Information:
[Start of Attachment]
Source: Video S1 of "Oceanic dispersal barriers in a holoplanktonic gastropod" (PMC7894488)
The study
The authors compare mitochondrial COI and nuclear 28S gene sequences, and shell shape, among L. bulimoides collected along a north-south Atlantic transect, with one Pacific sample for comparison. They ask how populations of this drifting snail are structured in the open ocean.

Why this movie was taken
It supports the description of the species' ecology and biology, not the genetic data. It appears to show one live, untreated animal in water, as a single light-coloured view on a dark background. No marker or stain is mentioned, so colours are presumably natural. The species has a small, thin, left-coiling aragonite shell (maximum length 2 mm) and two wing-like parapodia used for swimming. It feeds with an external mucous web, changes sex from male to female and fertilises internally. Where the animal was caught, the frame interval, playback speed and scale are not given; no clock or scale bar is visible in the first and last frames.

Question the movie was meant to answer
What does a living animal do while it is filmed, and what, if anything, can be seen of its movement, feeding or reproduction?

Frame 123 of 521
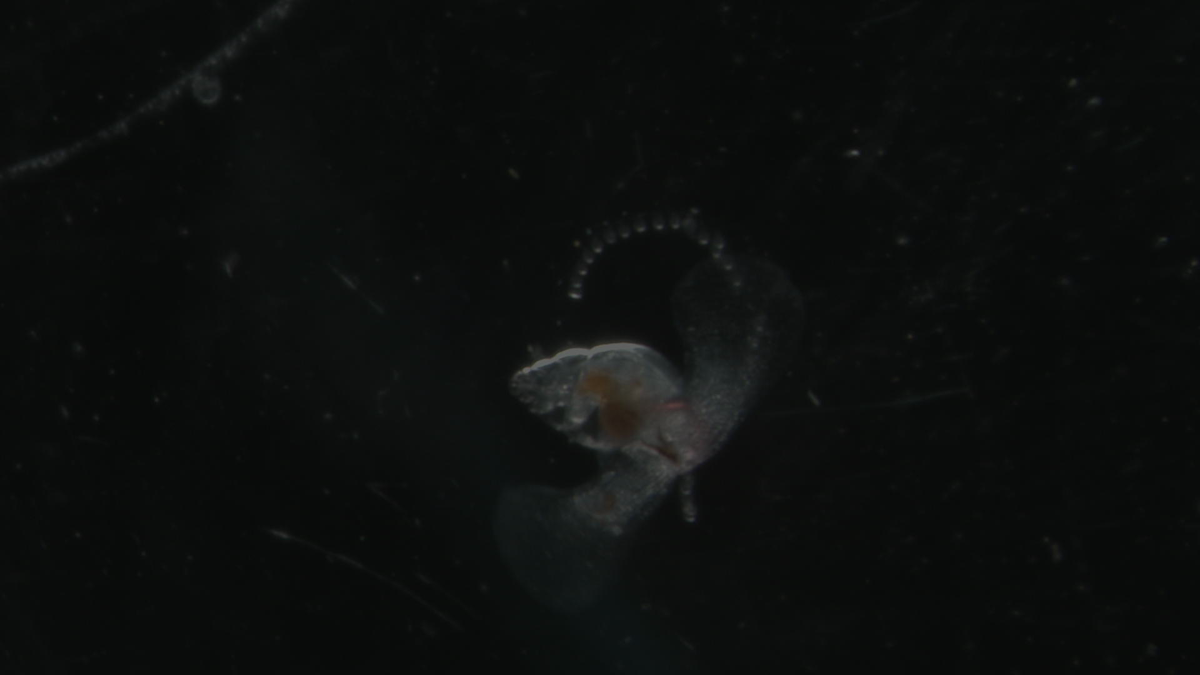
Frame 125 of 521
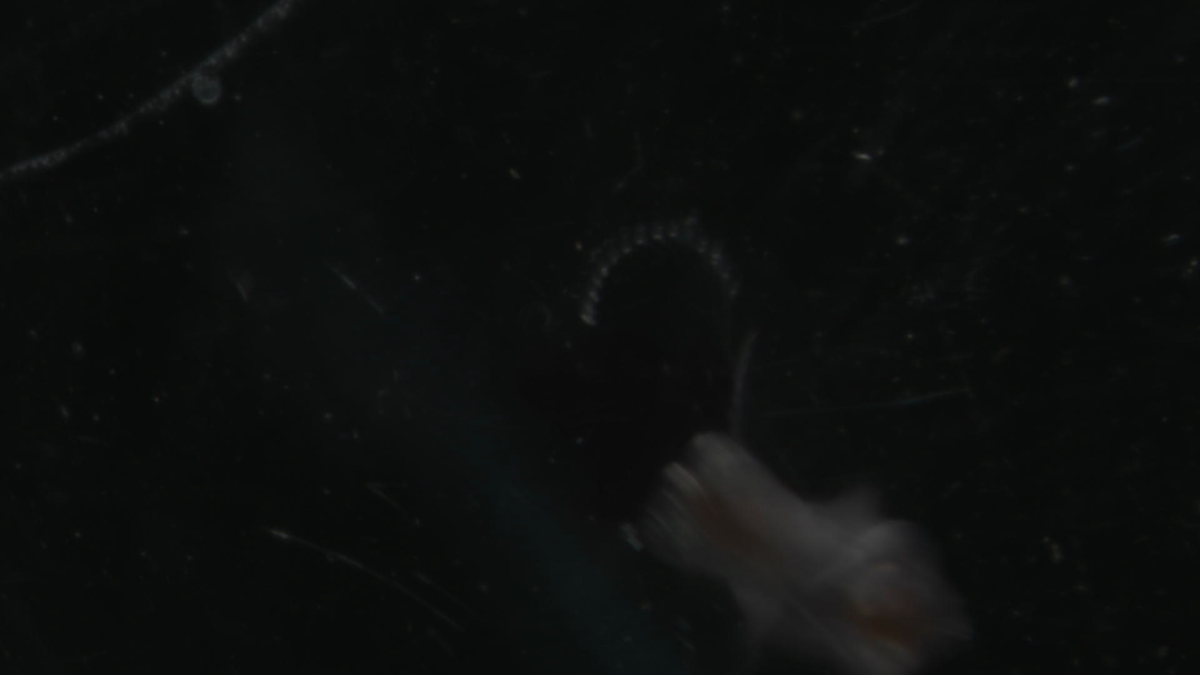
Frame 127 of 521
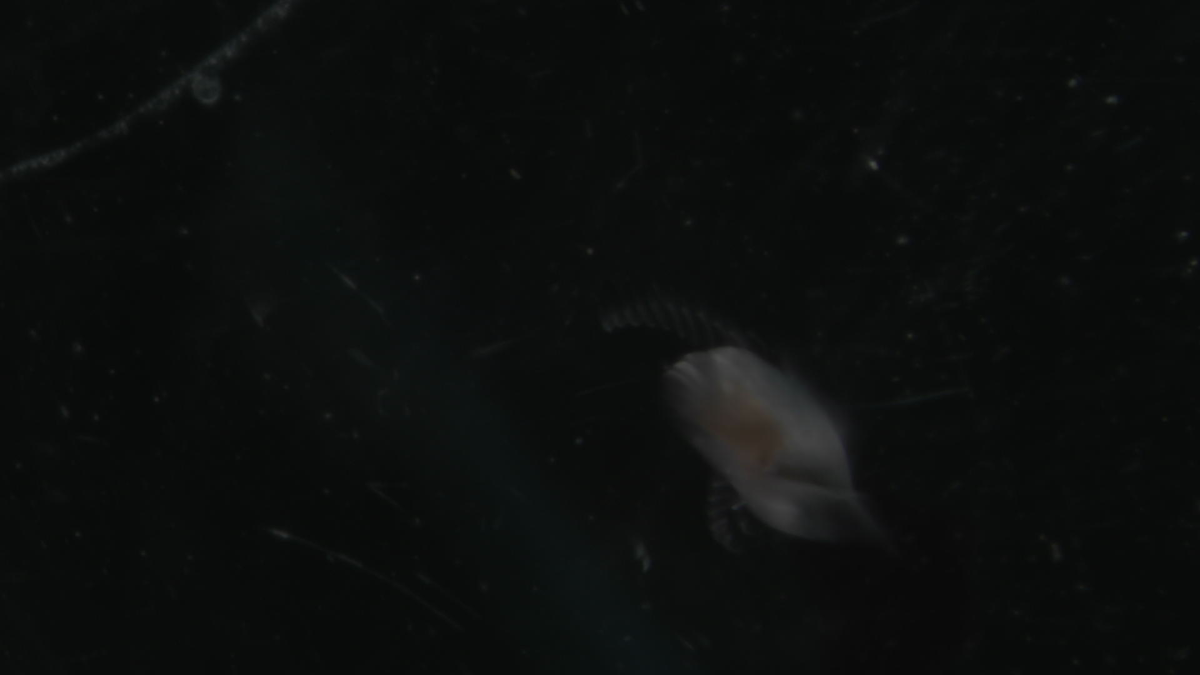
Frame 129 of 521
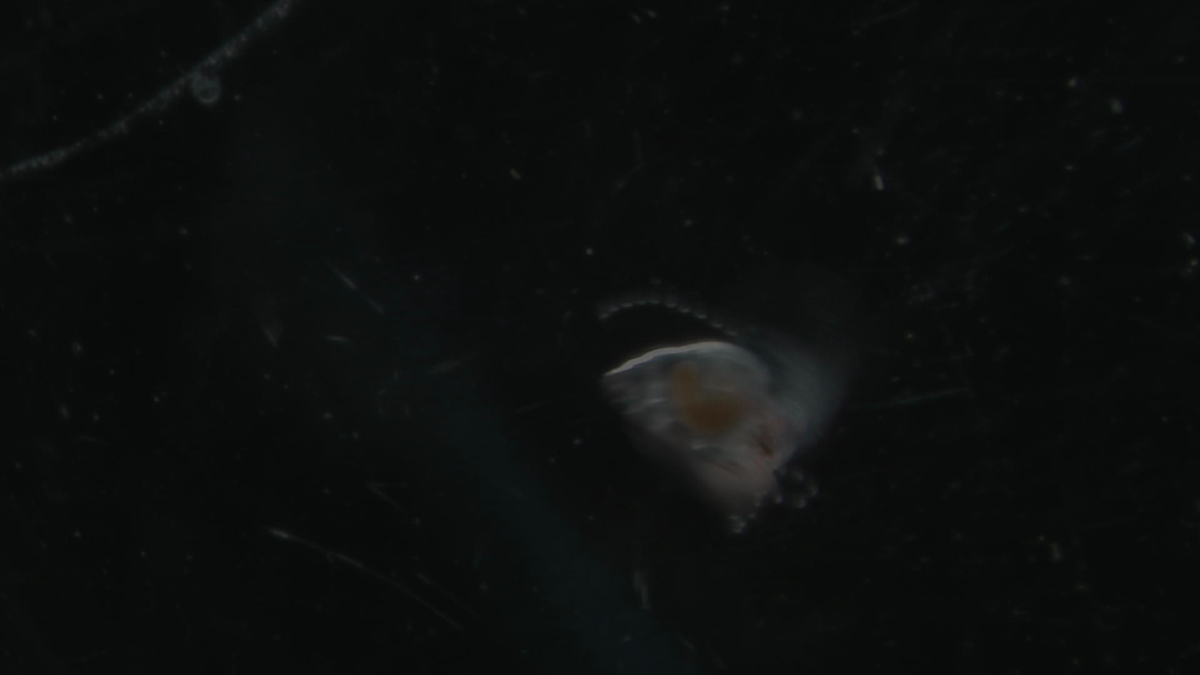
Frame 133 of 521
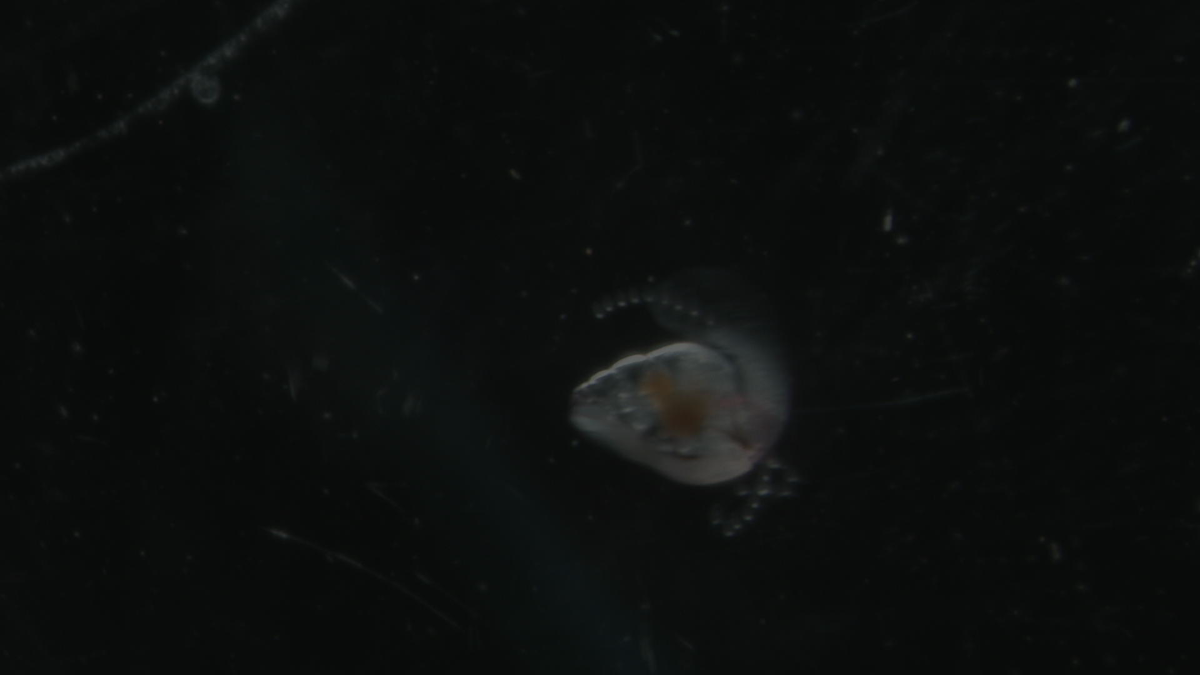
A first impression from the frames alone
The burst returns the snail close to its starting place and orientation. The first stroke sequence left the shell about a quarter-turn from its start. The much larger burst ends with the shell pointing almost as before, with only a small net displacement. An out-and-back path followed by the same resting pose could come from a two-phase wing stroke, the shell pitching like a pendulum, an elastic mucous tether, or confinement by the dish. Recovery of orientation as well as position makes random darting less attractive.

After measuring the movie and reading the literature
Sea butterfly darts out and comes back
In one of two bursts filmed, an egg-laying sea butterfly at rest darts about two shell lengths away, comes most of the way back within a few frames and settles about a third of a shell length from its start, pointing almost the same way.

What caused the return cannot be decided from this movie: it holds one animal and two bursts, and only one of the two ends near where it began. The tests that would decide (cutting the egg string, comparing animals without strings, side-view high-speed filming) cannot be run here.

The return itself is seen. The snail rests until frame 123, its gut moving about half a pixel per frame while nearby particles drift several. In frames 124-126 it shoots to the lower right by at least 369 px, about two shell lengths. By frame 127 most of that is undone, and after a slower slide it stops at frame 137, 54 px from its start. Its heading then differs by about 6-12 degrees. Dish marks and tracked particles do not make the same jump. In the other burst the shell turned about 70-100 degrees and did not regain its first resolved position, although that burst may have begun before filming.

Recovered heading is weaker evidence than the first reader thought. The apex is at the upper left both going out and coming back, so no turn-round is seen. The wings form a point ahead on leaving and behind on returning, which suits opposed strokes of one wing-beat bout. Both bursts end in a leftward slide as the wings reopen. I favour this ordinary explanation at about 50%; powered return is inferred, because each frame blurs several positions together.

A tether is the main rival, at about 25%. The free end of the egg chain moves only 26-47 px during the burst and a strand joins it to the animal. The early return points between the two ends of the chain rather than at the starting place, and the path is a loop. That counts against a simple retrace and somewhat for a pull. Against recoil, the egg-bearing part is no longer in frame 125 than before, and the chain stays arched, its free end nearly still, while the shell makes its final slide. No anchor is visible. A loose chain dragging in water would look similar. A wall beyond the picture edge also remains possible.

The paper uses the video only for egg-string laying; its Figure S1 picture could not be displayed. The nearest paper opened reports a sea angel whose body pitches forwards and backwards with each half-stroke. What is left as new is one descriptive case, without a tested mechanism.

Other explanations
Elastic mucus or egg-string tether, about 25%. FOR: the free end shifts only 26-47 px while the animal goes 369 px; a faint strand joins chain and animal in 125 and the chain straightens in 126; the early return heading lies between the chain's ends; the late slide decelerates. AGAINST: no fixed anchor is seen; the egg part did not lengthen, though the clear strand beside it could have; the chain is arched during the slide; the other burst, with a chain present, did not return. A loose chain acting as a drag anchor would also lag.
Wall, surface film or drop edge, about 10%. FOR: the animal dwells at the turning point in frames 125 and 126. AGAINST: no boundary is visible; the turning point is at the picture edge, so this is untestable.
Chance landing after undirected beating, about 10%. FOR: 1 of 2 bursts did not return. AGAINST: position and heading are both close; no statistics are possible.
Pendulum pitching alone, about 3%. AGAINST: the whole shell translates about two shell lengths.
Camera, dish or water motion, or a splice, about 2%. AGAINST: dish marks and tracked particles did not jump.

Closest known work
PMC13579600 (opened, passages) is the nearest: a sea angel with two half-strokes, each with a power phase, wings wrapping the body and the body pitching forwards and backwards with each half-stroke. Differs: a shell-less species swimming freely or hovering; in the passages read there is no darting out and back to a resting place and no egg string. Left as new: one descriptive case of a laying L. bulimoides returning near its place and heading. No mechanism is new.
PMC7894488 (opened, source): same movie, egg laying only.
PMC9815461 (not opened, abstract only): Clione swim acceleration; different animal and question.
PMC9060506 (not opened, abstract only): particles recoil on elastic mucus strands in pig airways; a physical analogy for the tether.
Murphy et al. 2016 on Limacina, cited by both opened papers, was not found in the searches and not read; it may describe the stroke.

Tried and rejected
Camera or dish jump: rejected by registration of fixed marks. Water slosh: no matching jump in the few tracked particles. Duplicates or splice: none by frame differencing; frame blending cannot be excluded as the source of double images. Bright-area centroid and ellipse angle: contaminated by wings, replaced by gut tracking and template rotation. The first template run gave no output, replaced by a check. Egg-chain stretch: no lengthening found in frame 125; egg picking was automatic with stray peaks, and frames 126-127 were too blurred to use. Retrace of the outward path: not supported, the path is a loop. Wing-beat rate and speed: no clock, not attempted.
[End of Attachment]
What is expected:
Where an entry contains an image, leave the image out; otherwise retype everything exactly.

Exercise result:
Source: Video S1 of "Oceanic dispersal barriers in a holoplanktonic gastropod" (PMC7894488)
The study
The authors compare mitochondrial COI and nuclear 28S gene sequences, and shell shape, among L. bulimoides collected along a north-south Atlantic transect, with one Pacific sample for comparison. They ask how populations of this drifting snail are structured in the open ocean.

Why this movie was taken
It supports the description of the species' ecology and biology, not the genetic data. It appears to show one live, untreated animal in water, as a single light-coloured view on a dark background. No marker or stain is mentioned, so colours are presumably natural. The species has a small, thin, left-coiling aragonite shell (maximum length 2 mm) and two wing-like parapodia used for swimming. It feeds with an external mucous web, changes sex from male to female and fertilises internally. Where the animal was caught, the frame interval, playback speed and scale are not given; no clock or scale bar is visible in the first and last frames.

Question the movie was meant to answer
What does a living animal do while it is filmed, and what, if anything, can be seen of its movement, feeding or reproduction?

Frame 123 of 521
Frame 125 of 521
Frame 127 of 521
Frame 129 of 521
Frame 133 of 521
A first impression from the frames alone
The burst returns the snail close to its starting place and orientation. The first stroke sequence left the shell about a quarter-turn from its start. The much larger burst ends with the shell pointing almost as before, with only a small net displacement. An out-and-back path followed by the same resting pose could come from a two-phase wing stroke, the shell pitching like a pendulum, an elastic mucous tether, or confinement by the dish. Recovery of orientation as well as position makes random darting less attractive.

After measuring the movie and reading the literature
Sea butterfly darts out and comes back
In one of two bursts filmed, an egg-laying sea butterfly at rest darts about two shell lengths away, comes most of the way back within a few frames and settles about a third of a shell length from its start, pointing almost the same way.

What caused the return cannot be decided from this movie: it holds one animal and two bursts, and only one of the two ends near where it began. The tests that would decide (cutting the egg string, comparing animals without strings, side-view high-speed filming) cannot be run here.

The return itself is seen. The snail rests until frame 123, its gut moving about half a pixel per frame while nearby particles drift several. In frames 124-126 it shoots to the lower right by at least 369 px, about two shell lengths. By frame 127 most of that is undone, and after a slower slide it stops at frame 137, 54 px from its start. Its heading then differs by about 6-12 degrees. Dish marks and tracked particles do not make the same jump. In the other burst the shell turned about 70-100 degrees and did not regain its first resolved position, although that burst may have begun before filming.

Recovered heading is weaker evidence than the first reader thought. The apex is at the upper left both going out and coming back, so no turn-round is seen. The wings form a point ahead on leaving and behind on returning, which suits opposed strokes of one wing-beat bout. Both bursts end in a leftward slide as the wings reopen. I favour this ordinary explanation at about 50%; powered return is inferred, because each frame blurs several positions together.

A tether is the main rival, at about 25%. The free end of the egg chain moves only 26-47 px during the burst and a strand joins it to the animal. The early return points between the two ends of the chain rather than at the starting place, and the path is a loop. That counts against a simple retrace and somewhat for a pull. Against recoil, the egg-bearing part is no longer in frame 125 than before, and the chain stays arched, its free end nearly still, while the shell makes its final slide. No anchor is visible. A loose chain dragging in water would look similar. A wall beyond the picture edge also remains possible.

The paper uses the video only for egg-string laying; its Figure S1 picture could not be displayed. The nearest paper opened reports a sea angel whose body pitches forwards and backwards with each half-stroke. What is left as new is one descriptive case, without a tested mechanism.

Other explanations
Elastic mucus or egg-string tether, about 25%. FOR: the free end shifts only 26-47 px while the animal goes 369 px; a faint strand joins chain and animal in 125 and the chain straightens in 126; the early return heading lies between the chain's ends; the late slide decelerates. AGAINST: no fixed anchor is seen; the egg part did not lengthen, though the clear strand beside it could have; the chain is arched during the slide; the other burst, with a chain present, did not return. A loose chain acting as a drag anchor would also lag.
Wall, surface film or drop edge, about 10%. FOR: the animal dwells at the turning point in frames 125 and 126. AGAINST: no boundary is visible; the turning point is at the picture edge, so this is untestable.
Chance landing after undirected beating, about 10%. FOR: 1 of 2 bursts did not return. AGAINST: position and heading are both close; no statistics are possible.
Pendulum pitching alone, about 3%. AGAINST: the whole shell translates about two shell lengths.
Camera, dish or water motion, or a splice, about 2%. AGAINST: dish marks and tracked particles did not jump.

Closest known work
PMC13579600 (opened, passages) is the nearest: a sea angel with two half-strokes, each with a power phase, wings wrapping the body and the body pitching forwards and backwards with each half-stroke. Differs: a shell-less species swimming freely or hovering; in the passages read there is no darting out and back to a resting place and no egg string. Left as new: one descriptive case of a laying L. bulimoides returning near its place and heading. No mechanism is new.
PMC7894488 (opened, source): same movie, egg laying only.
PMC9815461 (not opened, abstract only): Clione swim acceleration; different animal and question.
PMC9060506 (not opened, abstract only): particles recoil on elastic mucus strands in pig airways; a physical analogy for the tether.
Murphy et al. 2016 on Limacina, cited by both opened papers, was not found in the searches and not read; it may describe the stroke.

Tried and rejected
Camera or dish jump: rejected by registration of fixed marks. Water slosh: no matching jump in the few tracked particles. Duplicates or splice: none by frame differencing; frame blending cannot be excluded as the source of double images. Bright-area centroid and ellipse angle: contaminated by wings, replaced by gut tracking and template rotation. The first template run gave no output, replaced by a check. Egg-chain stretch: no lengthening found in frame 125; egg picking was automatic with stray peaks, and frames 126-127 were too blurred to use. Retrace of the outward path: not supported, the path is a loop. Wing-beat rate and speed: no clock, not attempted.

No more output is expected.